Consider a bright-night shot (with 5-stop range, ought to just fit OK in a print) on Fomapan, 2s indicated exposure. Bright parts (Zone VIII) would have a light level implying a 0.25s exposure for Zone V and therefore no reciprocity failure while dark parts (Zone III) would meter at 8s. At that lower light level, a 3-stop reciprocity correction is required, so what should have been nicely textured shadows at Zone III have now dropped off to completely blank (if you don't do the reciprocity-failure correction). If you apply the 3-stop reciprocity correction for the shadows, they're back at Zone III as desired but your midtones (that only required a 1-stop correction) are now up at Zone VII and your highlights are 3 stops off the scale and completely blown. Net effect: get a huge N+3 expansion just from reciprocity failure in a typical scene, without changing development at all.

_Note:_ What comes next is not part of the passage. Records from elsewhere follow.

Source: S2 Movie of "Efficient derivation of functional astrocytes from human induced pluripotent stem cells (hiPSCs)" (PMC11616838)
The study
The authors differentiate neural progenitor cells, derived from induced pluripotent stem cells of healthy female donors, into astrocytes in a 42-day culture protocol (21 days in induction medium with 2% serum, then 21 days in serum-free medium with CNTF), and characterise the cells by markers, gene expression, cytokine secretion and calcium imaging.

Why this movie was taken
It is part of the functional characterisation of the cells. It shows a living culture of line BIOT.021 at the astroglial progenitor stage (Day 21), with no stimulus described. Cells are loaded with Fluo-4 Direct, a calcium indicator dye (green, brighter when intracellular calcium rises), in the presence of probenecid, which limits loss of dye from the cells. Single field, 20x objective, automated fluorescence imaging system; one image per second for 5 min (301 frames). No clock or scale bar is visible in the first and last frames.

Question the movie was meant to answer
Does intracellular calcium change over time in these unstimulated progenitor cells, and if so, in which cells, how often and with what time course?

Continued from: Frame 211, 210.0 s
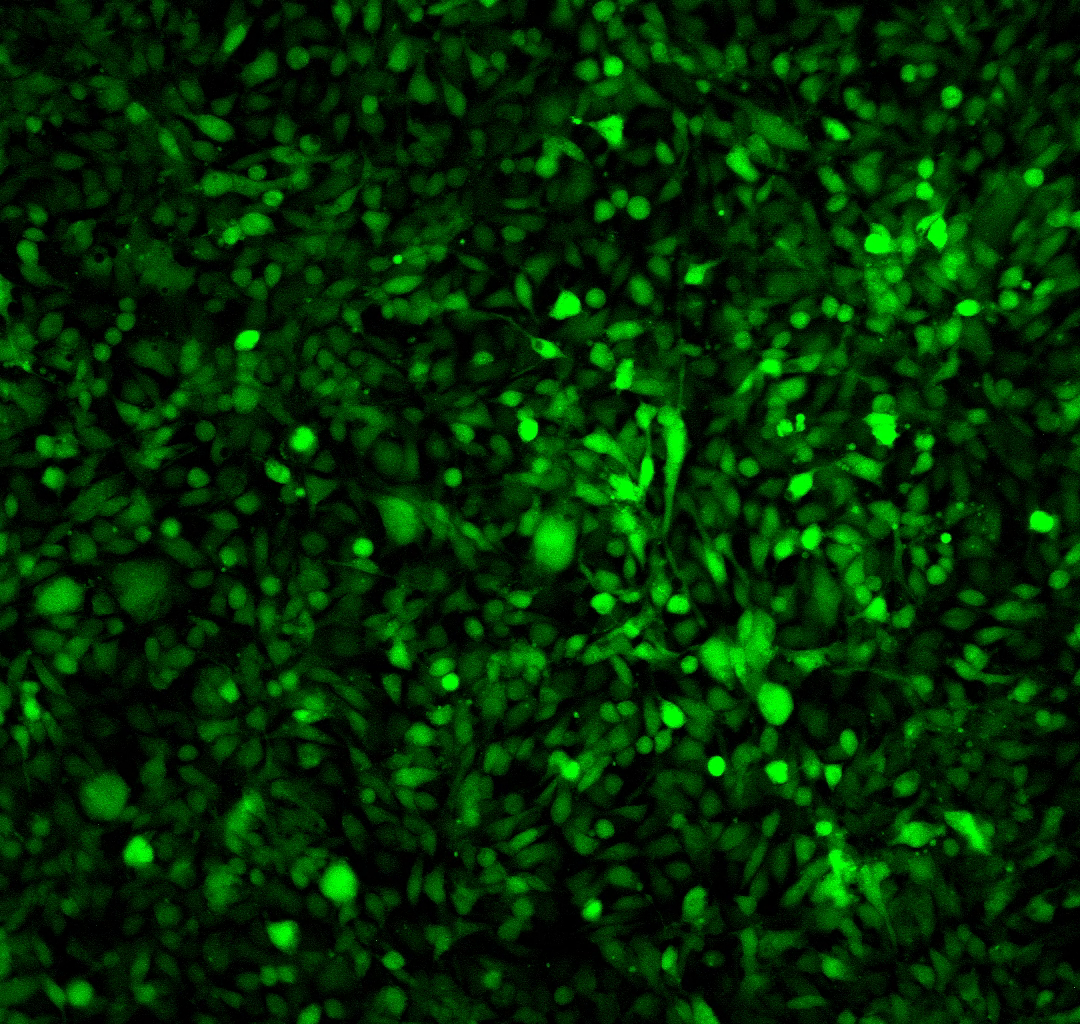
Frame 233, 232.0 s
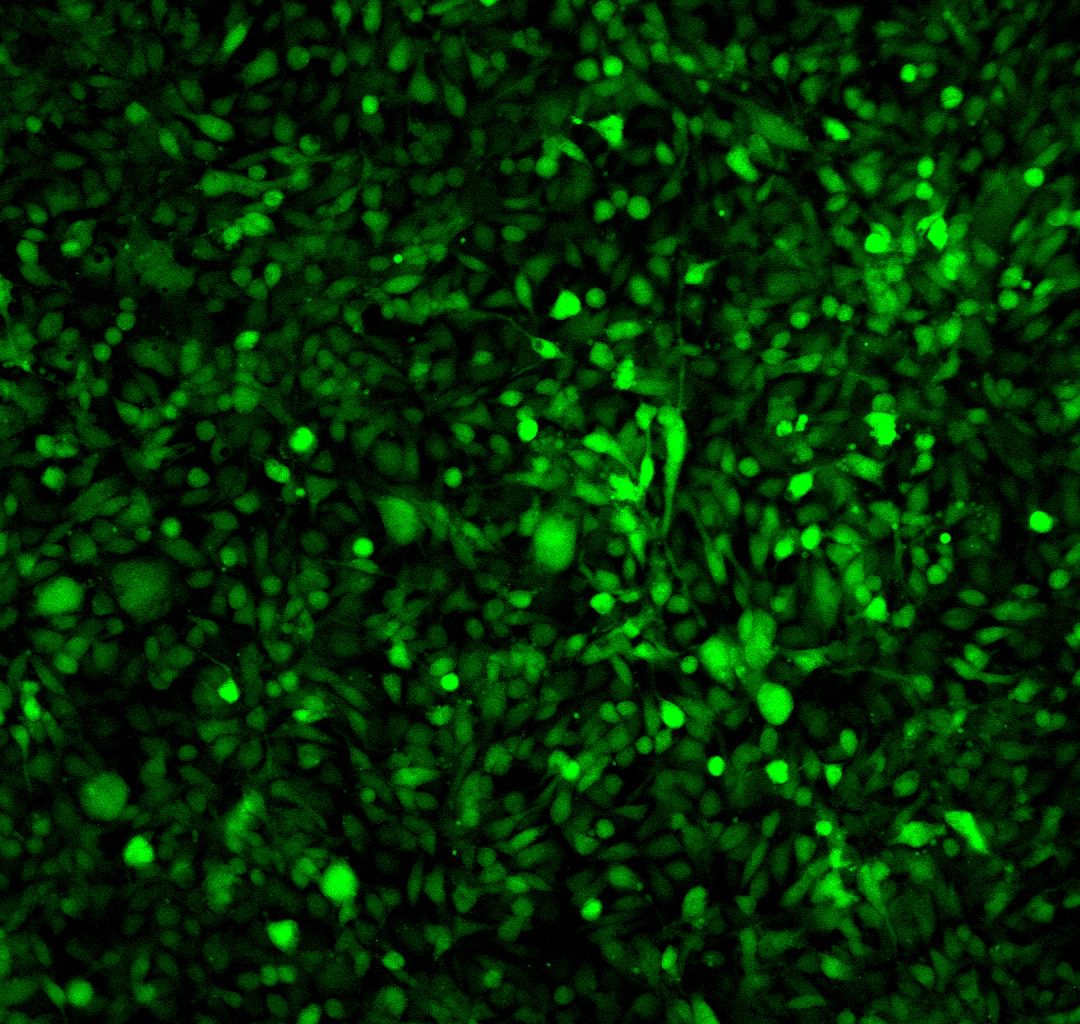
Spontaneous firing continues, but recovery is now prominent, as several progenitors clear the calcium raised around 200-210 s. The three cells beyond the long tapering cell fall at different rates: the elongated and broader ones pass half recovery near 216-219 s, the compact one near 221 s, so a shared onset did not impose a shared clearance. A small cell farther out recovers over about 220-230 s, and a cell in the column of compact cells stays high to about 224 s and is still falling at 232 s. Differences in IP3 production, calcium entry or pumping could explain this spread.

The broad cell that fired at 122 s fires again, rising over 214-220 s and mostly recovered by 232 s, without recruiting its neighbours. A small cell elsewhere, climbing slowly since about 200 s, rises faster after 215 s and remains bright; its thin process is now visible too, suggesting that calcium rises there as well as in the soma.

The long tapering cell and compact cells beside it have climbed slowly since about 110 s and some parts now sit at the display ceiling, so their steadiness here says little. No wave appears.

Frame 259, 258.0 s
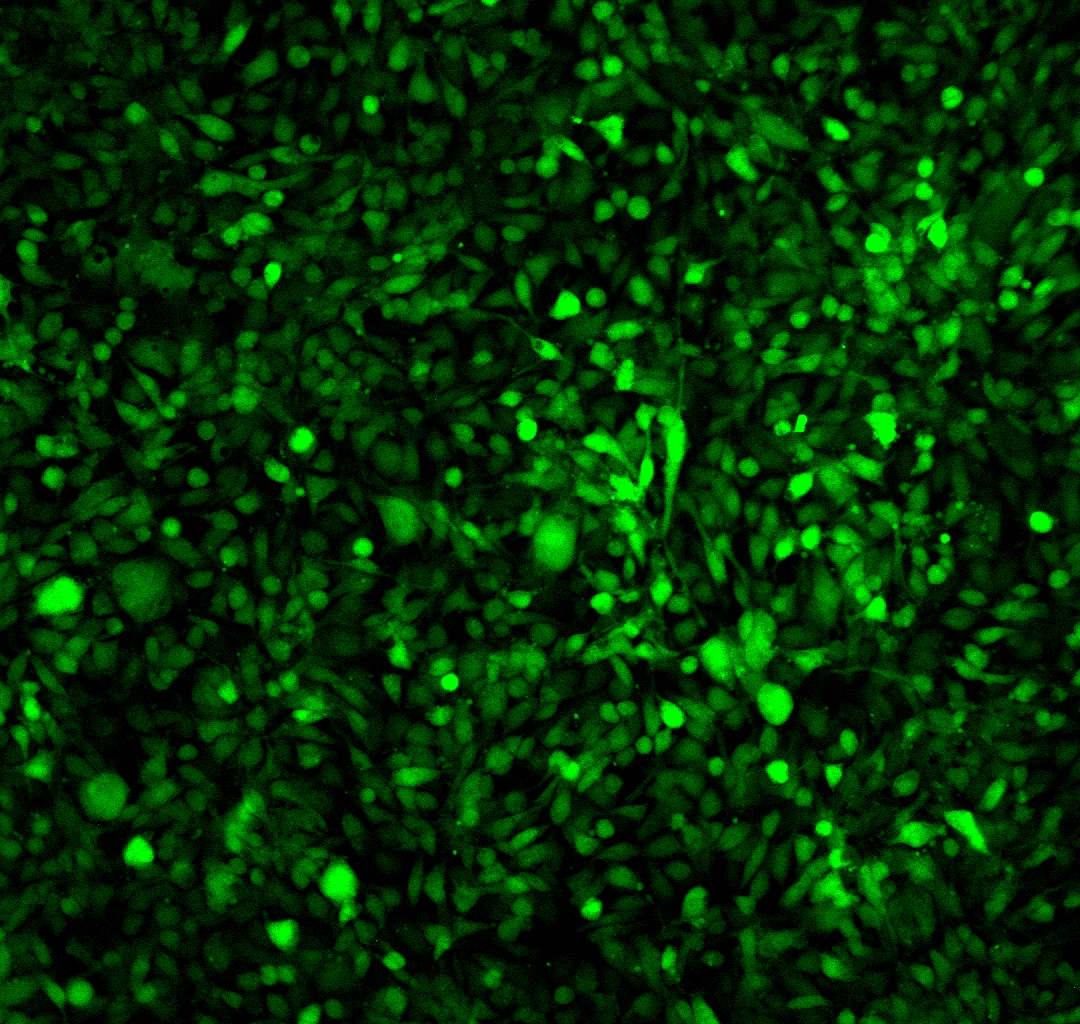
The progenitors keep firing spontaneously, and one of the persistently bright cells now shows that its calcium can change. A large rounded cell near one edge, which until now had shown only a small rise near 135 s, brightens over about 242-252 s to the display ceiling and stays there. Its earlier Fluo-4 signal was therefore not saturated, and its brightness probably reflected thickness or dye load at least in part. Its broad, dim neighbour does not follow.

The small cell with the visible process stays high to about 248 s and is still falling at 258 s, and the process fades with the soma; its transient is over 40 s long. A compact round cell below the large rounded group, high since about 195 s, falls over roughly 238-252 s, so it too held raised calcium for close to a minute.

Shorter events run alongside. A spindle cell that fired at about 121 s fires again at 244 s and is half recovered by 258 s. The elongated cell that gave the brief event near 67 s repeats it at about 252 s with the same duration of some 12-14 s. Long and short transients therefore seem to be partly properties of the individual cell, perhaps of its stores and pumps. Staggered timing, without a travelling front, again favours mostly independent triggers.

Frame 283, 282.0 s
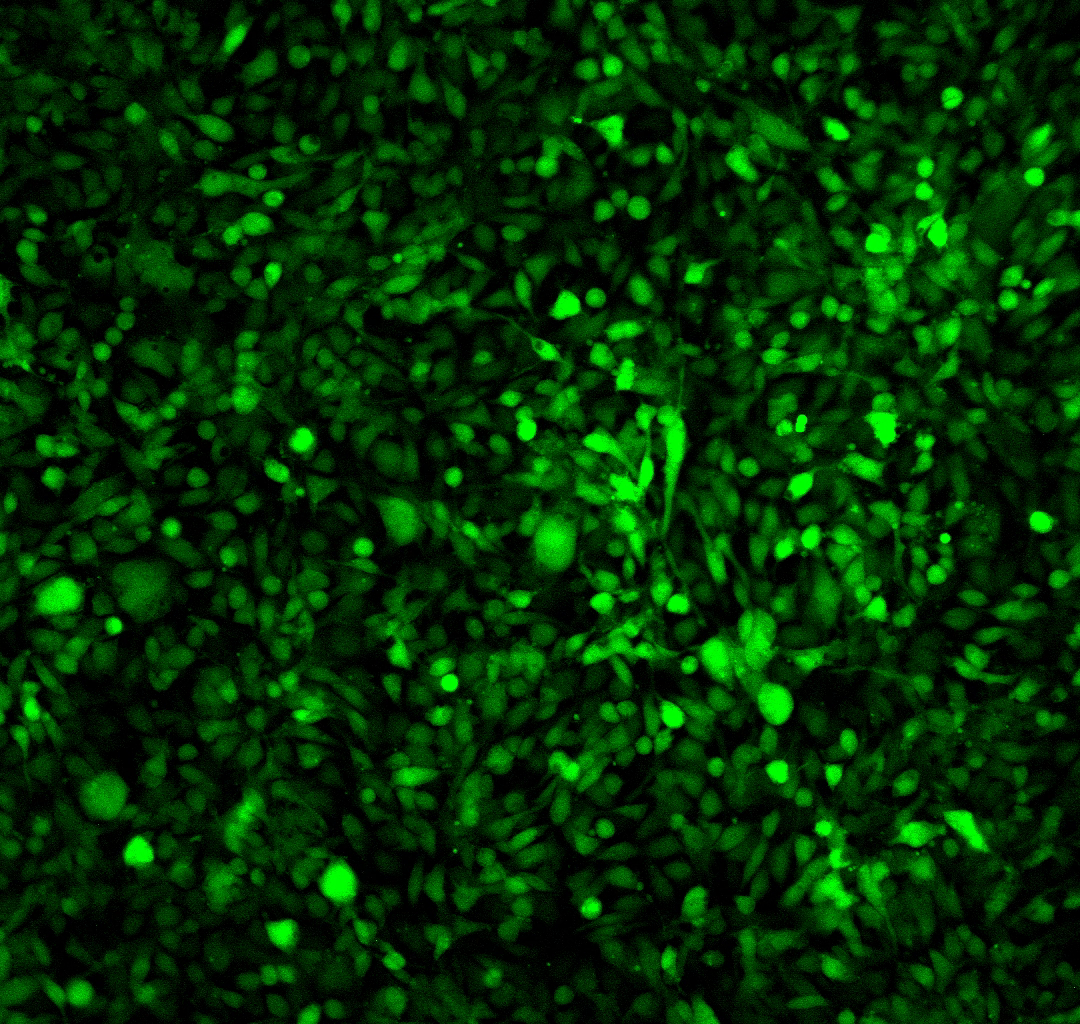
Clearance again outweighs new firing, and the large rounded cell near the edge begins to recover: it is still at the display ceiling to about 265 s but lower by 282 s. That reversal supports a real calcium transient on top of its thicker or dye-rich baseline. Several spindle and small round cells that were raised at 258 s return toward rest, some within about 8 s and others over nearer 20 s. Because the quiet cells keep or slightly increase their signal, bleaching or dye loss cannot easily explain these selective falls.

Below the long tapering cell, the alternating pair continues. The compact round cell goes from dim at 264 s to bright at 272 s, its third transient after those near 105 and 199 s, while the spindle-shaped cell touching it, which had risen again more weakly to a peak near 263 s, is dimming by 282 s. Their order is less clean this time, with both raised together for some seconds, so a local ATP or IP3 link remains possible but unproven.

A small round cell beside the broad, dim cell brightens over 270-276 s without recruiting it, and the edge spindle cell that fired near 77 and 167 s rises for the third time over 268-274 s. No wave joins them, so mostly independent triggers still fit best.

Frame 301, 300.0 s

Even with exposures at 240 seconds, Bond found no increase in contrast with TMY or Delta 100, no increase in contrast beyond experimental error with Tri-X, and less than a one Zone increase in contrast with HP5+ and TMX. This doesn't include the films with least reciprocity failure like Acros. TMY-2 is decent, but isn't particularly outstanding where reciprocity failure characteristics are concerned.

Have you actually tested Fomapan carefully and gotten the N+3 expansion that you describe? If so, I'd love to see the data. Your logic is correct, but that doesn't appear to be the way current films work in practice, based on the data I've seen from Bond and astrophotographers' testing.

As Bond mentions in his article, most manufacturers' data sheets are woefully out of date and inaccurate where reciprocity failure characteristics are concerned.

FWIW, I actually do sometimes use films with greater reciprocity failure to increase exposure times for things like pinhole work.

Lee

 

[tom.p]

Perhaps its obvious but still not clear to me- if a halfway stable silver core is reoxidised, is this the same compound as before the exposure? Or is it a different, inert, blind compound?

thomas

 

[polyglot]

I believe it reverts to its original, sensitive state. I ain't a chemist though.

 

[Ole]

As a chemist, I don't know. I think it is possible but unlikely that a crystal could be "desensitized" in a low photon flux. Someone with more knowledge of solid-state physics might know.

As to the term Schwarzschild effect, my first association wasn't to Schwarzenegger (I read German, when I have to), but I did wonder for a moment about the photographic application of black holes.